# Re: ESSAY: How to deter a rogue AI by using your first-mover advantage

Date: Thu Aug 23 2007 - 18:33:50 MDT

Friday, August 24, 2007, Nick Hay wrote:

NH> That's not true. Suppose there are 5 possible UFAI designs, and we
NH> can protect against 1 of them by setting up this simulation. Then
NH> there is a 1/5 probability we pick the right UFAI. If there are 100
NH> designs, the probability reduces to 1/100. Common designs are easier
NH> to protect against.

It's a bit more complicated, but ultimately this scheme can match a
real instance of the universe (with UFAI) by any number of exact simulations of
it without spending too much resources.

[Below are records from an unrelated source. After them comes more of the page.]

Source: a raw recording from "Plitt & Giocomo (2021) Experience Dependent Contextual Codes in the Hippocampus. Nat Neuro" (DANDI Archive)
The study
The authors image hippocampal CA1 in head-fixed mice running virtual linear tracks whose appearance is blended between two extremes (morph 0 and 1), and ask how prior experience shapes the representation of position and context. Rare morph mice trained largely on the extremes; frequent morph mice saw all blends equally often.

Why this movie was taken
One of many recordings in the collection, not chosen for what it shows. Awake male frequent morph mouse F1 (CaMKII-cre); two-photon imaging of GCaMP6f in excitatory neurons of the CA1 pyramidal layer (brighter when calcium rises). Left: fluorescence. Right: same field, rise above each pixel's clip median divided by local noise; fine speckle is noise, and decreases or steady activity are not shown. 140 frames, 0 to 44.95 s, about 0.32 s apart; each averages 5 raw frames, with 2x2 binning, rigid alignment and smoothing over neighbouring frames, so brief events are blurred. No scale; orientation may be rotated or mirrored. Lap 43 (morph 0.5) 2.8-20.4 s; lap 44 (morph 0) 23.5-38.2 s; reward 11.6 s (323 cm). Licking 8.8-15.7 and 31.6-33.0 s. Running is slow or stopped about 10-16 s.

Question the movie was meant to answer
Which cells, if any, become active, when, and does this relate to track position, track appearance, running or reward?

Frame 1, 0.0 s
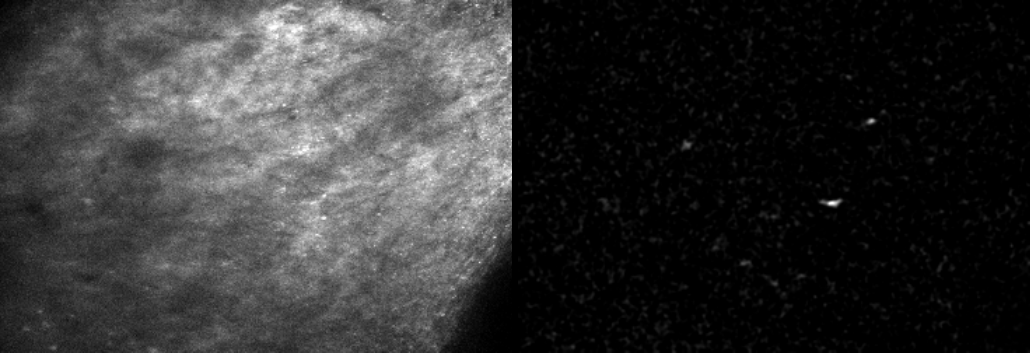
CA1 pyramidal neurons lie packed in a thin layer, where they combine input from CA3 with input from entorhinal cortex while local interneurons keep most of them quiet. In other recordings, a small subset fires in bursts at particular places as an animal runs (place cells), and a changed environment can recruit a different subset or shift its firing, which is called remapping. Each burst lets calcium into the cell and GCaMP6f brightens, rising within about a tenth of a second and fading over several tenths or longer, so the signal outlasts the spikes. The coming laps, one on an intermediate track and one at the morph 0 extreme, test whether activity follows position, appearance, running or reward.

Lap 43 has not yet begun, and the network is sparsely active. GCaMP6f fills the layer with a dense, diffuse glow from overlapping somata and neuropil, yet only one compact source is clearly above its own baseline, with a second weaker one nearby and a few faint candidates, including two in the close-up. These are probably single pyramidal cells, or parts of them, carrying calcium from recent bursts. A single moment between laps cannot tie them to a place or context.

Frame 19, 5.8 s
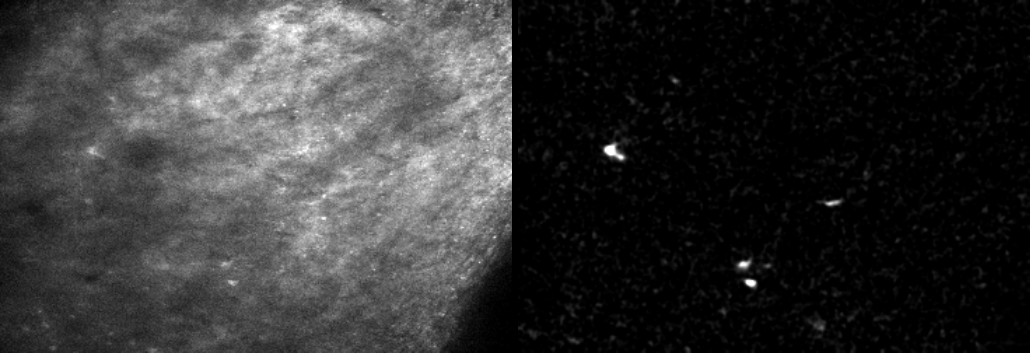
The network passes activity from one small group of cells to another across the start of lap 43. Before the lap, one cell brightens at about 1 s and fades by 2.9 s. By 1.9 s several neighbours clustered lower in the field are already active, and some stay bright past lap onset at 2.8 s, while two cells higher in the layer, each with a thin process, fire in turn at about 2.6 and 3.2 s. One of the lower cells peaks near 3.6 s and is undetectable at 4.9 s. A source at almost the same place lights up at 5.8 s, but its outline differs, so it may be an overlapping neighbour rather than a second burst. Another nearby is bright at 4.9 s and gone by 5.8 s, when a cell beside the earliest one lights up strongly.

Staggered bursts in different cells fit place-cell firing as the mouse advances, but activity spanning the lap boundary shows that some of it is not bound to this track. The source from 0.0 s also returns weakly, with the mouse now about 128 cm along, so it is not tied to the gap either. All this precedes licking and reward, so reward delivery cannot be the trigger; one pass cannot separate position from appearance, running or chance firing.

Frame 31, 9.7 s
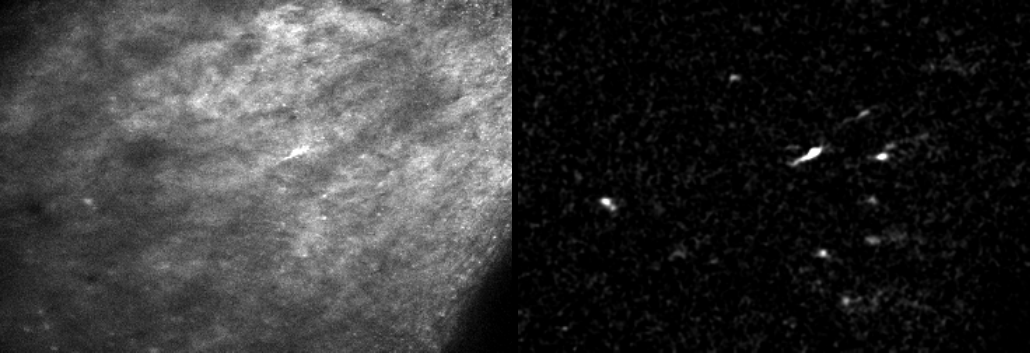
The active set turns over almost completely as the mouse nears the reward zone. The cell that lit up strongly at 5.8 s and a lower one are still clear at 6.5 s, and the earlier cells fade only by about 7.1 s, leaving a near-silent network, probably as calcium is cleared after their bursts end. By 7.8 s new sources scattered across the layer are active, including an elongated one beside the streak seen at 5.8 s, which returns weakly. Another cell peaks near 8.4 s as that elongated source fades, a cell higher in the layer is bright from 8.1 to 9.4 s, then nearly gone by 9.7 s, and a distant pair of touching spots comes on at 8.4 s and stays on.

The bursts that start by 8.4 s precede licking at 8.8 s, so licking cannot have triggered them. A soma with a tapering process, probably a dendrite, is strong at 9.1 and 9.7 s, and a neighbour joins at 9.7 s. Its timing, with the mouse about 255-300 cm along, fits a field near the reward zone, but anticipatory licking and approaching slowdown fit too. The faintest signals at 9.7 s accompany stronger background speckle and are uncertain.

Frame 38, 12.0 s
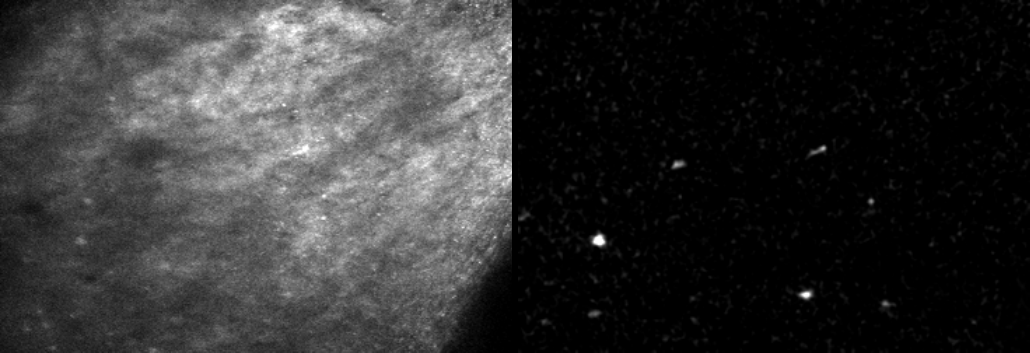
The active group swells as the mouse slows, then largely falls silent before reward. Around the soma with the process, several cells brighten at 10.0 s, and by 10.3 s about seven are bright together. By 11.0 s most have faded, probably as calcium is cleared after their bursts. Their staggered onsets argue against one brief synchronous burst, though slow sampling could hide ripple-related firing.

A lower cell appears at 11.0 s and is strong by 11.3 s, so reward at 11.6 s cannot have triggered it. Another, far across the layer, emerges at 11.6 s and is bright at 12.0 s. That timing allows a reward response, but it is a single event. With the mouse slow or stopped, this turnover probably owes less to changing position than to slowing, licking or reward anticipation. The soma fades only slowly, while an adjacent spot, perhaps its dendrite or another cell, stays visible to 12.0 s, suggesting continued firing there.

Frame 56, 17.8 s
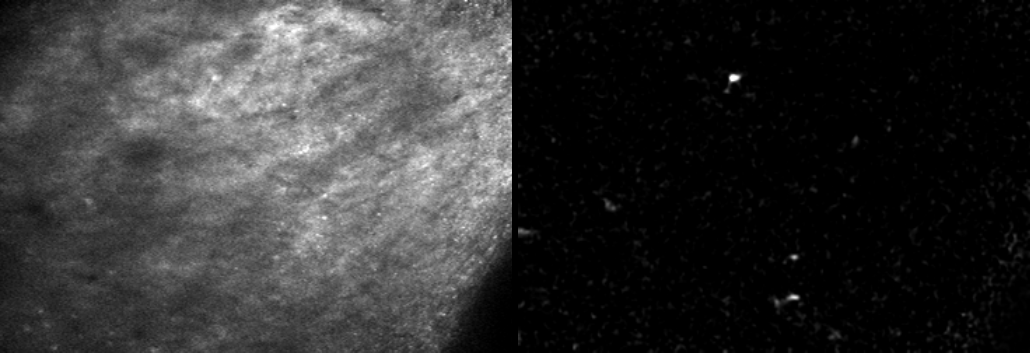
The network falls nearly silent while the mouse stands near 323 cm, then recruits cells as running resumes. The cell that emerged around reward dims through 12.9 s and is barely visible at 13.9 s; another cell flashes at 12.9 s, and an elongated source, perhaps a dendrite, peaks at 13.9 s. By 14.9 s almost nothing remains although licking continues to 15.7 s, so licking alone does not sustain this activity; the whole layer glows about 2% less then, but no cell stands out from its own surroundings either.

At 15.8 s the lower cell active before reward returns, around when running resumes. It had faded by about 13.6 s while the mouse stayed at almost the same spot (323-325 cm), so location alone does not drive it; location combined with movement, or preparation to run, fits better. By 17.1 s three closely spaced neighbouring sources are bright together amid a diffuse haze, probably neuropil or out-of-focus processes, and a distant cell higher in the layer is already strong, outlasting them at 17.8 s. This is the cell active at 8.1-9.7 s, about 220-290 cm along; it now fires at about 355-390 cm. It therefore does not mark one place on this lap: it may have two fields, as CA1 cells can in large spaces [PMC3137630], or follow running.

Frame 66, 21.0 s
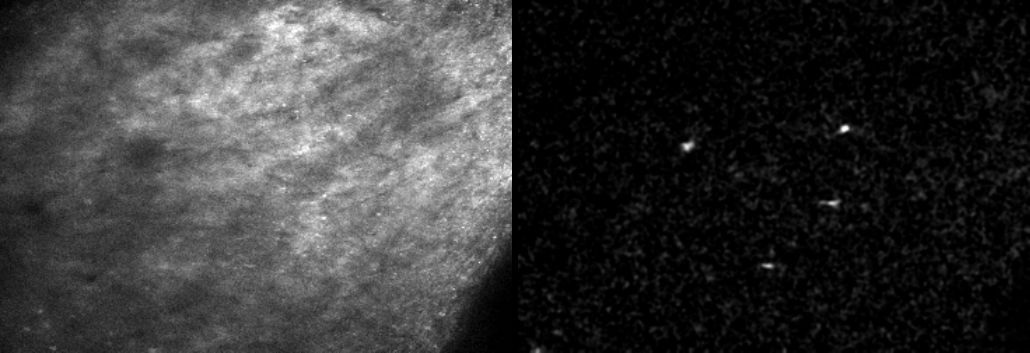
CA1 passes activity through successive small groups of pyramidal cells as the mouse finishes lap 43. As the higher cell active at 17.8 s fades, four other sources are bright by 18.4 s, and by 19.4 s only one of them remains, faintly. A lower cell, barely detectable at 18.8 s, is then the strongest source within the layer. By 20.0 s it has dimmed while a new group is active, including a soma trailing a thin process, probably a dendrite, and two elongated sources that could be tilted somata or dendrites.

Turnover within about a second fits short bursts followed by calcium clearance, and the ordered handover would fit fields tiling the end of the track. Not all of these cells mark only that stretch: one of the four at 18.4 s also fired at 8.4 s, about 240 cm along, and the brighter elongated source at 20.0 s is the one seen weakly at 0.0 s and again near 128 cm. Several fields per cell, running or unrelated bursts would explain such returns. The sequence comes well after reward and licking, so neither is an immediate trigger. After the lap ends at 20.4 s, most of the last group weakens and another cell lights up at 21.0 s, between laps, so it may reflect the transition or a spontaneous burst.

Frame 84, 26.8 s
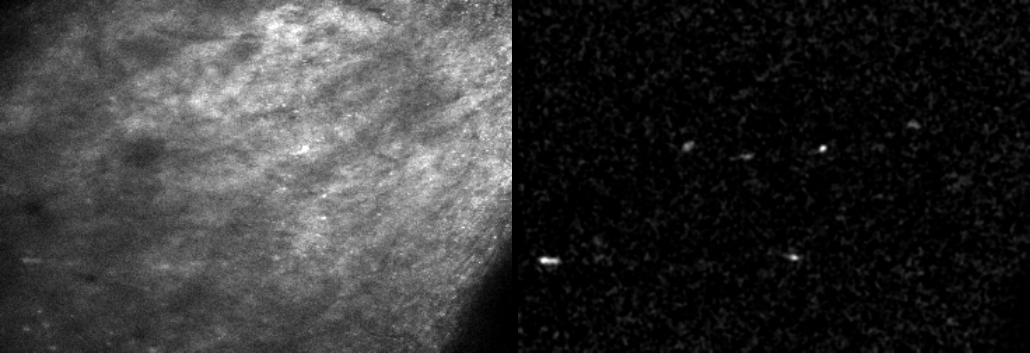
CA1 recruits a large group of cells just before lap 44, then carries a smaller, changing set onto the morph 0 track. The cells active at 21.0 s fall silent by 22.0 s, but the next group builds from 22.3 s, reaches about eight bright sources at 23.0 s and is nearly gone by 23.9 s. This group precedes lap onset at 23.5 s, so the new track's position code cannot explain it; the transition or a spontaneous population burst could. A ripple seems less likely, since ripples belong mainly to rest and the mouse averages about 18 cm/s from 22 to 24 s, but a brief pause cannot be excluded.

One source near the edge of the layer is faint at 23.9 s, strong at 24.3-25.2 s, weaker near 26 s and strong again by 26.8 s, so it probably fires repeatedly while others turn over. Its two rises, about 30 and 85 cm along, suit firing early on the track, but running or appearance would fit too. An elongated source active at 24.9 s vanishes and returns weakly at 26.8 s. A cell seen at 21.0 s, between laps, also reactivates, arguing against a single-place trigger. No licking or reward occurs here, so neither is an immediate trigger.

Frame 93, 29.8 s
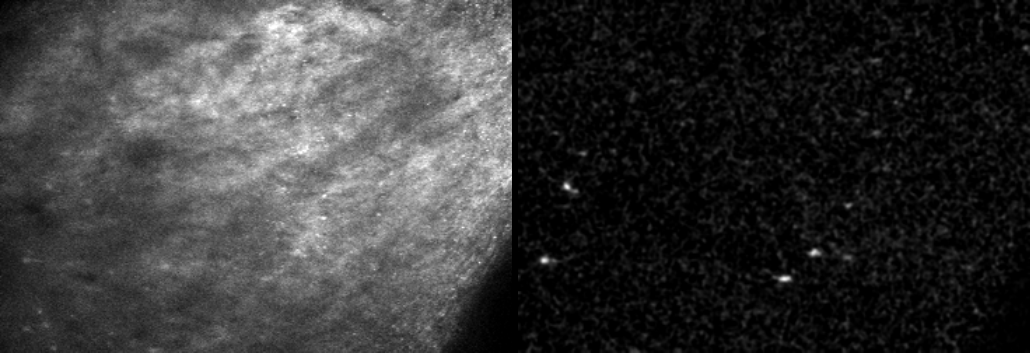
CA1 hands activity to a new set of cells midway through lap 44, after a brief lull. At 27.2 s the cell first seen at 21.0 s reaches its peak while another source active at 26.8 s fades; the lower elongated source stays strong, then is almost undetectable by 27.8 s. Only faint signals remain there, probably as calcium is cleared after the bursts. A different cell emerges at 28.5 s, is strong at 28.8 and 29.1 s, and is nearly gone at 29.8 s. A neighbour joins at 29.1 s and persists, while two others are bright by 29.8 s.

These staggered bursts fit successive place fields, and they precede licking at 31.6 s, so licking cannot trigger them, though running or reward anticipation could contribute. Place is not the whole account: the lower elongated source, now active about 95 cm along, also fired on lap 43 at about 340-370 cm. The source near the layer's edge weakens to barely detectable by 28.8 s, then brightens again at 29.4-29.8 s, near 170 cm, probably from renewed firing; this weakens the earlier suggestion of a single field early on the track. With one morph 0 lap, appearance cannot be separated from position.

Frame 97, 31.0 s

Problem is that simulation
includes enormous number of arbitrary parameters, so even given a
single design, for UFAI to expect the same random stuff there should
exist a simulation that also simulates those exact same random events
(such as a sequence generated by background radiation random number
generator within UFAI's universe). Solution is in multiplicity of MWI
branches. Universe can be regarded as continuously branching. Within a
given branch, future states can also be branched, in which case latter
branches are said to be contained in a former branch.

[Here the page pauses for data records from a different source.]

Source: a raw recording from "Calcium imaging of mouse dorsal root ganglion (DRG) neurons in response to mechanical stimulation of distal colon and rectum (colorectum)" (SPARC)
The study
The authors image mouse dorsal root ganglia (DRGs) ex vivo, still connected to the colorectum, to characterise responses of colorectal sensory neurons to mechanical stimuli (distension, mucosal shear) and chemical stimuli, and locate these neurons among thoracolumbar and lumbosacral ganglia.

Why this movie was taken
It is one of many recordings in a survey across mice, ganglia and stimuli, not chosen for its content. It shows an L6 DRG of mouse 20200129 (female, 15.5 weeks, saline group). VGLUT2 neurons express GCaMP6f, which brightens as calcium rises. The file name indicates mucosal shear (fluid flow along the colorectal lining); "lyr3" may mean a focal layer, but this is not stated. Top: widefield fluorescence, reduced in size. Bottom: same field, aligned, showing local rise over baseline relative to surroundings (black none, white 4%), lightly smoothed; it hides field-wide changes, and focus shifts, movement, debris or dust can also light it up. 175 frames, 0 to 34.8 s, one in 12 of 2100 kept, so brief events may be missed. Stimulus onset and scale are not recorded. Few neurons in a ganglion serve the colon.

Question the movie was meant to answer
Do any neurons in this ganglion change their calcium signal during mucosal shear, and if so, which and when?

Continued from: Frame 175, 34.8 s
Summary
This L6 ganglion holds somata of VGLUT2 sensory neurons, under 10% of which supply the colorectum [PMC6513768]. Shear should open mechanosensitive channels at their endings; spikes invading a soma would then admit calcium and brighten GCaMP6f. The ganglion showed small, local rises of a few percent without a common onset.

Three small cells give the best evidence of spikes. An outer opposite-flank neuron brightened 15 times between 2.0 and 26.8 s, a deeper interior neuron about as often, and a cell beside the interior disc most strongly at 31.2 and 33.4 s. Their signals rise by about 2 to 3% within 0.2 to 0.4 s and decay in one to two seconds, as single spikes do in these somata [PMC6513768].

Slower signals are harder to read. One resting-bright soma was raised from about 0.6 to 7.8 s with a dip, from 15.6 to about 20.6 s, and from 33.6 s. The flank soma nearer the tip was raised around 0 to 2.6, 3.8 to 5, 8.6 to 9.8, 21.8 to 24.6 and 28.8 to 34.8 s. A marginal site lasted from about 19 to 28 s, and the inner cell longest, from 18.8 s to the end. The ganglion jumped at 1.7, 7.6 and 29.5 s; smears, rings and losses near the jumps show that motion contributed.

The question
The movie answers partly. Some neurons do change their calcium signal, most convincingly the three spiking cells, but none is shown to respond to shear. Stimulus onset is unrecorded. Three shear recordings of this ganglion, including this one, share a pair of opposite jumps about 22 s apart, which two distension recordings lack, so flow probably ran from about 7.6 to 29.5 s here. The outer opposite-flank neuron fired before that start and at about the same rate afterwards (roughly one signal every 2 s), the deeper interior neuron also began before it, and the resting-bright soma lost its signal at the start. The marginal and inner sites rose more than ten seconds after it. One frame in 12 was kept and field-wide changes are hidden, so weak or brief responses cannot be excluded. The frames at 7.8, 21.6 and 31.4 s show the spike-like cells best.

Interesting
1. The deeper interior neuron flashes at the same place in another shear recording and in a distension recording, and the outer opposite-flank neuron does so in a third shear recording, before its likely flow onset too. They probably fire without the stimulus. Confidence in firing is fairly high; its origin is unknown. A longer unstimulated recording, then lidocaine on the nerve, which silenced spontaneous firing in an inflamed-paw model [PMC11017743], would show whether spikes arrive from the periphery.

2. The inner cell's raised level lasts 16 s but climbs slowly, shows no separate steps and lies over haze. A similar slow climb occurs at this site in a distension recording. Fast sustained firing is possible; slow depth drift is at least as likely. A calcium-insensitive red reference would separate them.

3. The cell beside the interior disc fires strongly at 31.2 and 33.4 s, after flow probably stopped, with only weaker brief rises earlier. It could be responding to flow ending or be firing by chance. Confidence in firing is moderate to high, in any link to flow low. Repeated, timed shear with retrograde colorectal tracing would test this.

Problem can be defined as follows: starting from a given moment, one
of the branches results in generation of UFAI (this branch includes
all future branches containing UFAIs), and another branch contains at
least one branch containing a FAI. Let the number of branches double
every tau (measure of time). Up to a given moment in time T from
separation of UFAIs' branch, there are 2^(T/tau)
universe configurations that may contain an UFAI. If friendly AI starts a
simulation where random events within the simulation are determined
by random generators in its own universe, different MWI branches of
FAI will generate different simulations corresponding to different
branches of UFAI real universes. Let S*tau be the amount of time
required in FAI universe to produce a tau of branching within a
simulated universe. In this case, from the start of simulation,
by the time t FAI will simulate 2^(t/(S*tau)) configurations, so
to simulate all possible UFAI configurations up to the time T it will
need time t=T*S, that is slowdown factor depends only on simulation
implementation and doesn't suffer from multiplicity of possible
configurations.

I wonder, is expected utility weighted over all possible outcomes
a rational goal to pursue? If system accepts MWI, shouldn't it rank
hightly a scheme where it gambles and performs suicide if it loses?
All its future instances will win, and it has no incentive to infect
as much future branches as possible by its presence, that is to
survive in all branches (which is an evolutionary bias).